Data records
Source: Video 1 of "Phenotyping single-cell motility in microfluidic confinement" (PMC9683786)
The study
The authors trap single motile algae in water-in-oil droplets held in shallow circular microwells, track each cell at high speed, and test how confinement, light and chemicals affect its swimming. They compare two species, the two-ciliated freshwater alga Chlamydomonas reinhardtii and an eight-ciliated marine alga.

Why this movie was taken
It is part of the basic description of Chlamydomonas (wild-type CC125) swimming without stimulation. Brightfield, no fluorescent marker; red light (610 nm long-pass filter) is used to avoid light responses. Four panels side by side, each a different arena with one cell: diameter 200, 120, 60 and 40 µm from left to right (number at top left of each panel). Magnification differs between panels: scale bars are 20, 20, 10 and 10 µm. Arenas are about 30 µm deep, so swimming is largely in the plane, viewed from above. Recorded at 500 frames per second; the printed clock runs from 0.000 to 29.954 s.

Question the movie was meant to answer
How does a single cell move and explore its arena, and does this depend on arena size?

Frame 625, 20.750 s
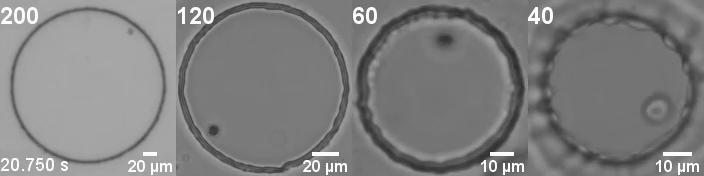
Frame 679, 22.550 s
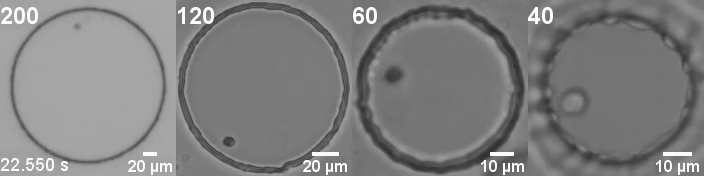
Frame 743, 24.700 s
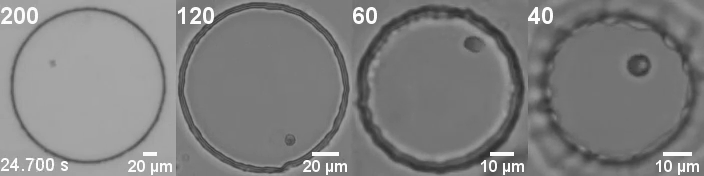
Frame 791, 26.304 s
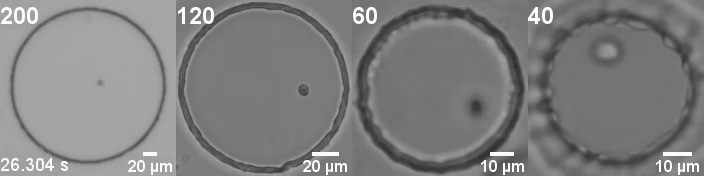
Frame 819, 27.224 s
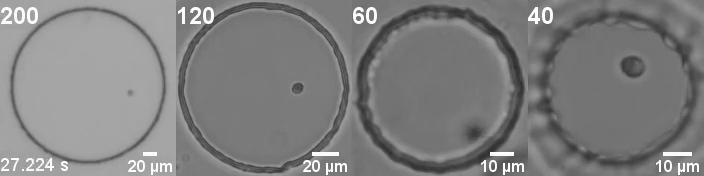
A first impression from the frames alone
A near head-on collision precedes a lasting change from steady swimming to stop-and-go swimming. Seen: this cell swims steadily at about 50 µm/s until it meets the wall at 20.35 s. My earlier tracking put it below 25 µm/s for about 1% of the time before that and about 65% afterwards, with full-speed runs at 50-60 µm/s in between. One slow spell (26-27.3 s) lies about 30 µm from the wall, so continued side-wall contact cannot explain it. Known: mechanical stimulation of Chlamydomonas can cause calcium-linked irregular beating. Inference: the collision may have left the motor control in an altered state for at least 9 s, much longer than a brief avoidance response. It is one event in one cell, so coincidence is possible.

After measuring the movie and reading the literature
Alga turns stop-and-go after a wall encounter
One swimming alga (1 of 1 cell in its arena, once) changed abruptly from steady cruising to stop-and-go swimming as it met the wall almost head-on, but nothing measured here shows that the wall caused the change, and similar slow spells are part of normal swimming in this species.

What could not be tested comes first. This is one switch in one cell; cilia are not resolved, and the cell makes no second arrival as steep. Whether the wall caused the change is therefore open.

The change itself is real. The cell in the 120 µm arena never fell below 25 µm/s in the smoothed track for 20 s. Approaching the wall nearly head-on, it slowed within about 0.4 s, and for the remaining 9.6 s it was slow 63% of the time, in four bouts of 1.1-1.9 s separated by full-speed runs. Smoothing and clock checks do not remove it. One bout lies over 30 µm from the side wall at nearly steady focus, so neither lasting side-wall contact nor vertical swimming explains all four.

A lasting collision-induced state is not supported. Two of four bouts had no steep arrival before them. The cell had already abandoned wall-circling about 5 s earlier, and a previous crossing that neared the wall at 69 degrees, turning to 47 by r = 43.5 µm, brought no slow spell. In the other larger-arena tracks, 0 of 26 steep arrivals were followed by a bout of half a second or more; but those cells almost never pause, so this shows only that steep arrival is not sufficient there. In the small arenas, where slow spells are common, they follow steep arrivals no more than any other time: 4 of 8 against a base of 0.58, and 4 of 6 against 0.64.

The bouts resemble the paper's tumbles: slow, with reorientation, between runs. The authors report 41% tumbling, mean 0.88 s, in red-light 120 µm arenas, runs beyond 60 s, and tumble probability that varies by cell and minute.

Several results go against this ordinary reading. All four bouts exceed the published mean tumble. A memoryless model makes so sharp a break uncommon, 1.2-3.2% of 30 s windows, and this exact order 0.14%. Some individual arrivals were followed by more slow time, for example 0.04 to 0.50 in the 200 µm panel. The paper's pooled histogram also shows low speeds dense at the outermost radii, so a short wall-linked pause is plausible; calcium-linked irregular beating at walls is reported in squeezed cells. Held cells recover from fluid impulses in about 20 beats.

I give spontaneous switching 0.55, a wall-triggered first pause 0.27 and a lasting collision-induced state 0.08. Aligning the authors' hour-long tracks to wall arrivals would decide it.

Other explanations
Probabilities exclusive. (1) Ciliary contact triggered the first pause only; later bouts spontaneous: 0.27. For: timing, this cell's steepest arrival. Against: slowing already under way at r 37-40 µm; no excess after steep arrivals elsewhere. The 40 deg arrival at 28.3 s, followed by bout 4, may also fit. (2) Collision-caused state lasting at least 9 s: 0.08. For: 0 to 63% switch; all four bouts in the last third (0.01 under uniform placement, post hoc). Against: full-speed runs return, route had already changed, no repeat; held CR cells recover from fluid impulses in about 20 beats, a different stimulus. (3) Roof/floor contact or vertical swimming accounting for most bouts: 0.08. For: dark steady focus in bout 1 and dark focus in bout 4. Against: same focus at full speed earlier; bout 3 mid-focus. (4) Tracking or editing artefact: 0.02.

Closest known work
PMC9683786 (source; passages and figures opened) is nearest: same states, arena and light; differs in not testing wall arrival as a trigger. PMC3973360 (passages opened): stochastic loss of synchrony in held CR, most cells synchronised over 20 s, some slipping often; not wall-triggered. PMC7616081 (passages opened): recovery from fluid impulses in about 20 beats, with calcium and loss of synchrony considered; held cells, not wall contact. PMC8758135 (passages opened): paddling beat attributed to calcium-mediated mechanosensitive shock at walls of 10 µm chambers; asynchronous beating also typical in 30 µm confinement; continuous contact rather than one collision. PMC10206458 (passages opened): Paramecium contact triggers avoidance about 10% of the time, some delayed about 150 ms; no lasting state in passages read. Left as new: only the untested suggestion of a seconds-long after-effect of one wall contact.

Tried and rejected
Spliced/repeated frames, clock irregularity and smoothing: rejected. Arguing from 23 arrivals without a pause over 0.40 s: downgraded, since a check shows those tracks rarely pause at all. Results against my reading: a 200 µm arrival at 4.10 s rose from 0.04 to 0.50 slow over 3 s, a 60 µm one at 24.03 s from 0.36 to 0.80, the focal 28.31 s one from 0.44 to 0.86, and a video 3 one at 29.15 s from 0.02 to 0.38, truncated; video 3 (40 min) at 6.9 s went from 0 to 0.25 at half-median over 5 s. The 60/40 µm tracks have poor out-of-focus contrast. The 200 µm panel's fitted radius is 85 µm by scale bar against 100 nominal; rescaling kept 5 steep arrivals and 0 bouts. Searches (17-19, 23-26, 34-35) found no CR paper on a lasting post-collision state; Polin 2009, Kantsler 2013, Fujiu 2011 not opened.

> **Aim of the task**:
When copying the data above, please keep exactly the lines from its first line through the line with "Question the movie was meant to answer", both ends included, and drop the rest.

> **Response area**:
Source: Video 1 of "Phenotyping single-cell motility in microfluidic confinement" (PMC9683786)
The study
The authors trap single motile algae in water-in-oil droplets held in shallow circular microwells, track each cell at high speed, and test how confinement, light and chemicals affect its swimming. They compare two species, the two-ciliated freshwater alga Chlamydomonas reinhardtii and an eight-ciliated marine alga.

Why this movie was taken
It is part of the basic description of Chlamydomonas (wild-type CC125) swimming without stimulation. Brightfield, no fluorescent marker; red light (610 nm long-pass filter) is used to avoid light responses. Four panels side by side, each a different arena with one cell: diameter 200, 120, 60 and 40 µm from left to right (number at top left of each panel). Magnification differs between panels: scale bars are 20, 20, 10 and 10 µm. Arenas are about 30 µm deep, so swimming is largely in the plane, viewed from above. Recorded at 500 frames per second; the printed clock runs from 0.000 to 29.954 s.

Question the movie was meant to answer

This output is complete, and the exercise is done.